Pelvic Floor Disorders
Incontinence affects millions of people at one time or another. Childbirth and menopause sometimes lead to urinary and fecal incontinence in women, but it’s wrong to say that they always do, and men can suffer from these conditions, too.
Pelvic health is not just about urinary incontinence and pelvic pain. It can also be about mobility, sexual health, weight management, hip/joint replacement, and digestive disorders. Irritable bowel syndrome, tailbone fractures, colorectal surgeries and removal of the prostate are factors leading to pelvic floor disorders that cause loss of control.
When an adult loses control of their bladder or bowel functions, it damages self-confidence and independence. A simple day is not so simple anymore.

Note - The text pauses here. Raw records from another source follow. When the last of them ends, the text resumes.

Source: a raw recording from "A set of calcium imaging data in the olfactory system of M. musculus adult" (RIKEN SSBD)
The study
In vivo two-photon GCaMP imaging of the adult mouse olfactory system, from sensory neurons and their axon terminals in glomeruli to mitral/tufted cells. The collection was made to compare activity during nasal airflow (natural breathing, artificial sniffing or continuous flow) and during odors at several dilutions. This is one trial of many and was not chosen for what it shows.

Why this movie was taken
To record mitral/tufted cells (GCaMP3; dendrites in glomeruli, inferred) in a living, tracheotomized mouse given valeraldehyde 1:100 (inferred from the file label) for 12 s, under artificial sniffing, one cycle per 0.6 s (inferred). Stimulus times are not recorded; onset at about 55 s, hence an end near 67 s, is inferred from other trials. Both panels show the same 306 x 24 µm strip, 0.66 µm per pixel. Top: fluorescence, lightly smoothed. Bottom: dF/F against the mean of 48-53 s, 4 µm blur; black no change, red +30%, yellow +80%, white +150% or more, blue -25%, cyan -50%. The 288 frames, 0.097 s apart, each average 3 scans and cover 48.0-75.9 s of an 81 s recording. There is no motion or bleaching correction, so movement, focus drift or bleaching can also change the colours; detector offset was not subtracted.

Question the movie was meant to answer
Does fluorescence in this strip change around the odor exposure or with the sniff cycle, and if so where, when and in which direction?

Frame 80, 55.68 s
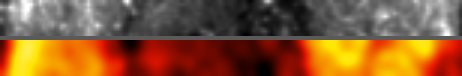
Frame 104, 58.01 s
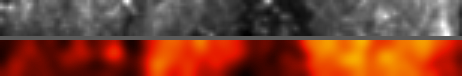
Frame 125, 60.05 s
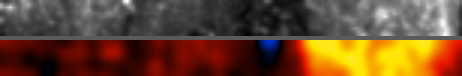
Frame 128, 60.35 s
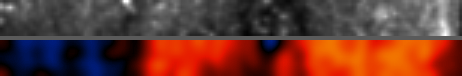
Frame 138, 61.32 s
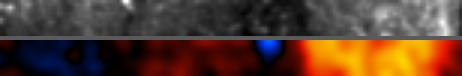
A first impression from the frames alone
Neighbouring units take opposite halves of each odor sniff. Seen: the middle dendrites start to brighten about 0.4 s after the right unit, then repeatedly rise while the right falls (55.97-56.75, 58.01-58.30, 60.05-60.35, 61.32-61.51, 63.07-63.36 and 66.66-66.96 s). The notes put the lag near 0.3 s, half a cycle. The opposite direction rules out simple stray light, bleaching or a shared focus change. Established: output cells can fire at different sniff phases, and local inhibition has been proposed to delay some of them. Inference: later-activated receptor neurons, or early inhibition followed by release, sets the lag. At exactly half a cycle, a fixed latency and a fixed phase cannot be told apart at this single sniff rate.

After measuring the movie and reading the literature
Neighbouring smell units pulse half a sniff apart
In one strip of one mouse's olfactory bulb, a middle patch of output-cell dendrites brightened about 0.3 s after the patches on either side in all 72 odor sniffs measured over four trials, so the patches took turns; why the middle one is late was not tested.

The cause of the delay is untested: no sensory-terminal movie, second sniff rate, airflow trace or GABA block was available. The timing itself is clear.

Each odor sniff lights this strip of olfactory bulb in two turns. The left and right dendritic regions brighten together; the middle one brightens as they fade. The middle lagged the right by 0.25-0.36 s in 72 of 72 cycles over 4 of 4 trials, filtered or not. Mean lags were 0.30-0.31 s in a 0.60 s cycle. These are repeats of one field, probably one animal, so the count does not extend to other odors or mice. One of the first reader's six frame pairs runs the other way, with middle falling and right rising, and 18% of frame steps are not opposite. The reader also missed that the left unit is early too.

The middle follows and does not lead. It starts 0.34-0.43 s after the right unit at odor onset and pulses last, 0.30 s after it in the main trial. The lag is present from the first sniff.

Artefacts do not explain it. All 75 middle columns are late and all right and left columns early, in every trial. Sniff-locked in-plane shift is at most 0.13 pixel; depth movement was not measured. Removing bleed strengthens the opposition; neuropil subtraction weakens it, to -0.78 at worst, without abolishing it. Slower indicator decay gives at most 0.10 s of lag. Frame averaging and filtering do not make it.

The favoured explanation, at about even odds, is a glomerulus with later sensory drive, re-triggered by each sniff. PMC8059884 reports glomerulus-specific latencies and closely matched calcium and glutamate in mitral/tufted cells. Its onset ranges are narrower than 0.3 s, and PMC6597857 finds output timing more diverse than sensory input, so circuit delay remains a serious rival. The middle was slightly low at right-unit onset in 2 of 4 trials and not in the other 2, and pulse sizes did not trade off consistently. Cell type could also contribute. A single sniff rate cannot separate a fixed delay from a fixed phase.

The record carries no paper text. The likely source, Iwata and colleagues 2017, concerns sniff-phase coding of odor identity and is known here only through citation. What is left as new is one clear, stable example of a known kind. Sensory-terminal imaging at several sniff periods, then local GABA block, would decide the mechanism.

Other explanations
1. Early inhibition by or alongside the early units, then release, about 30%. For: proposed in print (PMC6597857); in 2 of 4 trials M is slightly low around R onset (down to -0.05 and -0.04 dF/F, about 1-2 pre SD). Against: the other 2 of 4 show +0.02 to +0.08, 3-frame means are +0.04, 0.00, +0.04, 0.00; cycle amplitudes of M and R are not consistently opposed (r +0.10, -0.22, -0.40, -0.20; n = 18 each). GCaMP3 may miss inhibition from a low baseline.
2. Different cell types (mitral against tufted), about 15%. Opposite-phase firing of these types is prior knowledge, not read here. Cell type is not visible. Slower indicator decay alone is rejected: one-pole slowing of R, tau 0.1-3 s, gives at most 0.10 s of lag (a quarter cycle, 0.15 s, is the theoretical limit).
3. Motion or focus, under 2%. Sniff-locked in-plane shift is up to 0.13 px; slow drift averages up to 0.38 px. Pulses grow from 2-3% before odor to 15-29% during it. Axial motion was not measured directly.
4. Stray light or neuropil, under 2%. Removing 10-20% of R strengthens opposition (-0.94 to -0.97); subtracting the dim zone or gap weakens it to between -0.78 and -0.93, still opposed in 4 of 4. Even adding 30% of R back to M leaves r at -0.64 to -0.81.
5. Detector undershoot, under 1%. M does not mirror R at onset: R mean 0.7-1.0, M -0.05 to +0.07 in those frames, against a steady slope of -0.54 to -0.63.

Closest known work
Nearest opened: PMC8059884 (passages read). Same: glomeruli responding to one odor differ in latency at mitral/tufted tufts, and calcium follows glutamate; 10-90% peak times 300-533 ms (A184S) or 313-727 ms (A184V). Differs: glutamate sensor, slow inhalation for timing. Left as new: only this example of a unit half a 0.6 s sniff behind both neighbours, stable for 72 of 72 cycles.
PMC6597857 (passages read): artificial inhalation, diverse mitral/tufted calcium latencies beyond sensory input. Differs: mostly somata, single inhalations, no antiphase neighbours in the passages read.
PMC6397951 (passages read): glomerulus-specific onset latencies in juxtaglomerular cells, spread about 150 ms. Differs: cell type, smaller spread.
PMC8578712 (passages read): blocking postsynaptic excitation delays remaining tufted responses by about 255 ms. Differs: pharmacology.
PMC7378796 (passages read): sniff-locked input and output neurons; cites Iwata 2017.
PMC3610170 (passages read): sniff-locked glomerular output signals in anesthetized mice.
Iwata 2017 Neuron: not openable.

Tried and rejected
Stray light, neuropil, undershoot, in-plane motion, indicator slowing and duplicated frames (0 in 4 movies) were tested and rejected. Processing: the lag is not made by band-passing (72 of 72 cycles unfiltered), nor by frame averaging, since a 0.097 s frame gives about 6 samples per cycle and half of the frames alone give 0.30-0.32 s in 4 of 4 trials; normalisation cannot flip a sign, and the brightness-based test in a check shows the same opposition. The 24 um strip does limit what is seen: glomerular borders and depth are unknown. Inhibitory dip: not consistent. Amplitude trade-off: not consistent, while M pulse size varies far more than R (CV 0.30-0.42 against 0.05-0.06). Pre-odor M is opposed to L (r -0.48 to -0.71), but at 2-3% it may be movement and is not relied on. One automated M first peak in FOV1_9 caught baseline noise and was discarded.

There are many possible causes, and an equal number of simple and effective treatment options.
Physical therapy can help patients regain control, typically, in a once per week program lasting eight weeks. When prescribed by your doctor, your physical therapy should be covered by Medicare and most third party insurance carriers.
Each individual’s program is designed to correct their particular circumstances. Typically, therapies to help pelvic floor disorders include:
- Evaluation of the sacral and pelvic floor musculature
- Electromyography (biofeedback) evaluation of the pelvic floor muscles
- Bladder diary and diet modifications/education
- Instruction/training of the pelvic floor muscles during lifting and exertion
- Pelvic Floor muscle re-education/strengthening/training using biofeedback
- Instruction in proper posture for fecal elimination
- Electrical stimulation for pelvic floor re-education and strengthening
- Abdominal stabilization exercises for pelvic girdle support
Like other In Motion physical therapy programs, the pelvic floor disorder program includes a detailed home exercise program with ongoing patient education.